After opening them, Jennings left the single copies of his e-mails on the Yahoo! server and apparently did not download them or save another copy of them in any other location. We decline to hold that retaining an opened e-mail constitutes storing it for backup protection under the Act. The ordinary meaning of the word “backup” is “one that serves as a substitute or support.” Merriam-Webster Dictionary, http://www.merriamwebster.com/dictionary/backup. Thus, Congress’s use of “backup” necessarily presupposes the existence of another copy to which this e-mail would serve as a substitute or support. We see no reason to deviate from the plain, everyday meaning of the word “backup,” and conclude that as the single copy of the communication, Jennings’ e-mails could not have been stored for backup protection.

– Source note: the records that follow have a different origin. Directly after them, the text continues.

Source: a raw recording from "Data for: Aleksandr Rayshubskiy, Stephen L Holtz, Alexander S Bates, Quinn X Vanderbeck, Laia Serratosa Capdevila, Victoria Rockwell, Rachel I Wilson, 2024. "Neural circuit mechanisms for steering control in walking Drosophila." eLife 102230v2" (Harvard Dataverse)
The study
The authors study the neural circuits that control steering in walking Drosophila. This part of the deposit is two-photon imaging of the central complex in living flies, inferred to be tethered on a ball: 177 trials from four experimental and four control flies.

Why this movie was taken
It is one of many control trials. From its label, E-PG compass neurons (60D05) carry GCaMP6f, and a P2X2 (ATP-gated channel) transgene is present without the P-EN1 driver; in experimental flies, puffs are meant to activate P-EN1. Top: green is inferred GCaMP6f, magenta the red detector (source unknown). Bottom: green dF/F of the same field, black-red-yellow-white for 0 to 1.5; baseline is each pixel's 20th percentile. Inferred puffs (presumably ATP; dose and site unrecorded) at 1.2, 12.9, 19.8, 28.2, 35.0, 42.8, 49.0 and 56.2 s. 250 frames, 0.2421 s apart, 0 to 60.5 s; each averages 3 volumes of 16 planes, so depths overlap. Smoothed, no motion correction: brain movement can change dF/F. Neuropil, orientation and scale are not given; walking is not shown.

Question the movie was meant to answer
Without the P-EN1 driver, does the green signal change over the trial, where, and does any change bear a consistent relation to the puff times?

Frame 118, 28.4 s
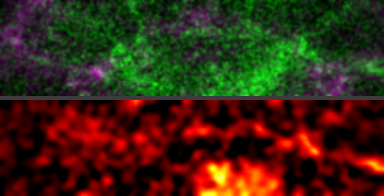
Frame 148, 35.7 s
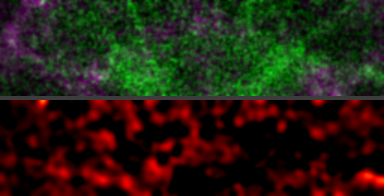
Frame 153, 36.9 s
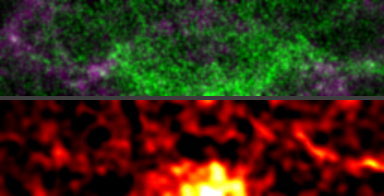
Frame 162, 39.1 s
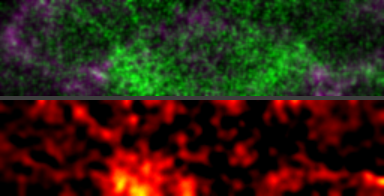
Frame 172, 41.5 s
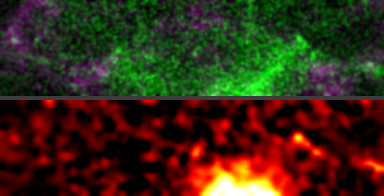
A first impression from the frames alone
Weak intermediate patches complete a possible full lap of the E-PG bump between two surges. Seen: the surge starts near the lower midline at 32.1 s and sits on the strand side at 32.8 s. At 34.5 s the lower edge is quiet, but a moderate cluster stands in the upper arch on the strand side. At 36.2 s weak signal lies in the opposite half, and at 36.9 s the midline surges again. The notes called 34.5 s the end of the surge and did not use this cluster. Similar partial sequences occur at 18.2 to 24.1 s (strand side, upper arch, lower opposite half at 22.4 s, midline) and at 45.9 to 50.1 s (strand side, upper arch at 46.7 s, upper arch plus opposite half at 48.1 to 48.4 s, midline). Inference: the 'quiet' intervals may hold a dim bump on a far or out-of-focus part of the ellipsoid body, so the surges would be successive laps instead of separate bursts. The weak patches are close to the noise.

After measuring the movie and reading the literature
Fly compass signal dims between surges, not off
In one gap between two bright surges, a faint patch of activity crossed the poorly visible top of a fly's ring-shaped compass, so the signal probably went about once around the ring, but most other gaps gave no such clear crossing and some showed it turning back.

What cannot be tested comes first: no separate planes and no walking record are available, so neither the cause of the dimness nor fly turning is known, and one fly carries all the evidence for laps.

E-PG neurons hold the fly's heading as a bump of activity that moves around the ring-shaped ellipsoid body. Here the bump flares at the bottom of the ring and seems to vanish between flares. The reader suspected that faint patches from 32 to 37 s were the same bump crossing the dim upper arch.

Most of that observation holds. After the flare leaves at the right near 33 s, the upper right brightens at 34.4-34.9 s, the top and upper left at 35.1 s, the left at 35.3-35.6 s, and the bottom from 36.6 s. The patches appear in both halves of an interleaved pixel split. The sweep beats surrogates that keep each sector's own persistence (p 0.002), and only about 1-2% of windows in the movie score as high, whatever ring outline is used. Red shows no sweep and motion correction changes nothing. The patch near 36.2 s is at noise, a rank-order test was not significant (p 0.15), and the strands gave no independent support. A full lap therefore has a short unseen stretch, and I put it at about 0.6.

The general claim, that flares are successive laps, is not established. Across four movies of this fly, forward sweeps passed in 8 of 35 gaps against 2 backward; only 4 of 35, in two movies, combined a sweep with large winding, and only one, not this one, survived Bonferroni. The reader's two other examples failed (p 0.056, 0.156). In this movie five of ten intervals wind within 62 degrees of zero. Trial 18 disagrees outright: its large windings are backward while its sweeps are forward. The test is also weak, catching 1 of 3 bright sweeps in another fly, and off-ring regions passed 7 of 70 times. What does repeat, in 4 of 4 fly01 movies, is reproducible signal in the dim upper arch.

Processing could produce part of this. Averaging 3 volumes of 16 planes merges depths, the field crops the lower ring, and smoothing links neighbouring pixels; whole-ring phase points upward by default when the bottom is dark, which can invent winding. The upper-only sweep avoids the last problem, not the first.

The source paper already reports a single bump that often moves spontaneously in controls, and PMC5440168 unwrapped the same rotation with heading recorded. The result is ordinary: a caution against reading dark intervals here as a silent compass.

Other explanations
1. Noise between separate bursts: for, 36.1-36.3 s is at noise and most gaps fail the sweep test; against, split-half and next-frame agreement and this gap's p 0.002-0.003. About 0.1 for this gap.
2. Bump crosses the arch partly, fades, and a new bump forms at the left or bottom: not excluded by the 36.1-36.3 s hole. About 0.25.
3. Normalisation: with the bottom dark a z-scored phase points up by default and can add false winding. Whole-ring windings, including those above, share this bias; the upper-only sweep does not.
4. Edge effect: a fading right tail followed by a rising left edge mimics a sweep. Trimming gap edges leaves this gap but removes 47.0-49.1 s.
5. Movement: small shifts, correction changes nothing, no red sweep. About 0.03. Not checked in the other movies.
6. Puff at 35.0 s, inside this sweep: the patch precedes it (34.4-34.9 s), and mean phase change near puffs is 89 deg against 96 overall in this movie. In trials 10 and 18 it is slightly larger near puffs (82 against 73; 116 against 92), untested for significance. About 0.05.

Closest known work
PMC12279373 (opened by passages): same dataset; a single bump that often moves spontaneously in controls. Left over: only this trial's dim upper-arch passage.
PMC5440168 (opened by passages): nearest earlier result; E-PG bump unwrapped into 16 sectors tracks heading in darkness, and its amplitude varies with angular velocity. Same phenomenon with heading recorded. Nothing new in kind is left.
PMC12321575 (abstract only): bump height and width change with cue informativeness; a possible biological cause of dimming.

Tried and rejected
Frame-shuffle sweep test: ignores autocorrelation, so its p values are too small; it gave mean edge-trimmed p 0.003, 0.16, 0.017, 0.009 for main, trials 10, 18, 06. Replaced by a check.
A check controls: off-ring regions gave forward 7 of 70 and backward 5 of 70 at p<0.05, slightly above the nominal rate. Positive control: only 1 of 3 windows I chose as visible bright sweeps in fly02 passed (p 0.011; others 0.174, 0.168), so the test is insensitive and a failed gap is weak evidence of no sweep.
Pooled upper-arch rotation 0.16 against null -0.75 to 0.75: no net direction. Lagged sector correlations: no single direction. Strands as independent read-outs: the right lateral strand falls and returns with the bottom surge, vertical strands show no clear order, so they add no support for the crossing. Off-ring split-half was 0.43 and 0.56, so next-frame agreement (0.15-0.19 off ring, 0.57 on) is the safer measure. Net winding 2016 deg: not used, biased, and varied 1659-2376 by correction. Inner/outer split abandoned because the outer ring leaves the field. Script error, a check.

Accordingly, we find these e-mails were not in electronic storage. We emphasize that although we reject the contention that Broome’s actions give rise to a claim under the SCA, this should in no way be read as condoning her behavior. Instead, we only hold that she is not liable under the SCA because the e-mails in question do not meet the definition of “electronic storage” under the Act.

As Cyrus Farivar reported at the time:

In a case decided on Wednesday, the South Carolina Supreme Court ruled that accessing someone’s online e-mail without their permission doesn’t violate the 1986-era Stored Communications Act (SCA). Though they differed in their reasoning, the justices were unanimous in ruling that e-mail stored in the cloud (like Gmail or Yahoo Mail) does not meet the definition of electronic storage as written in the statute.

This new decision creates a split with existing case law (Theofel v. Farey-Jones) as decided in a 2004 case decided by the Ninth Circuit Court of Appeals. That decision found that an e-mail message that was received, read, and left on a server (rather than being deleted) did constitute storage “for purposes of backup protection,” and therefore was also defined as being kept in “electronic storage.”

Legal scholars point to this judicial split as yet another reason why the Supreme Court (and/or Congress) should take up the issue of the Stored Communications Act.

Now SCOTUS has been given an opportunity to do so. Lee Jennings filed  Petition for a writ of certiorari on Monday.

On the one hand, I hope SCOTUS grants cert. But by the same token, I think this case reinforces the need for Congress to update ECPA and strengthen the protections.

So will SCOTUS do what Congress has failed to do – recognize that people’s lives reside on e-mail servers in the cloud and that the public wants our e-mails treated with the highest privacy protections? Or will they agree with South Carolina and hold that leaving e-mails on Gmail or Yahoo without downloading it means that it is not in storage for backup protection under the SCA?  Or will they deny cert and leave us with conflicting opinions across circuits?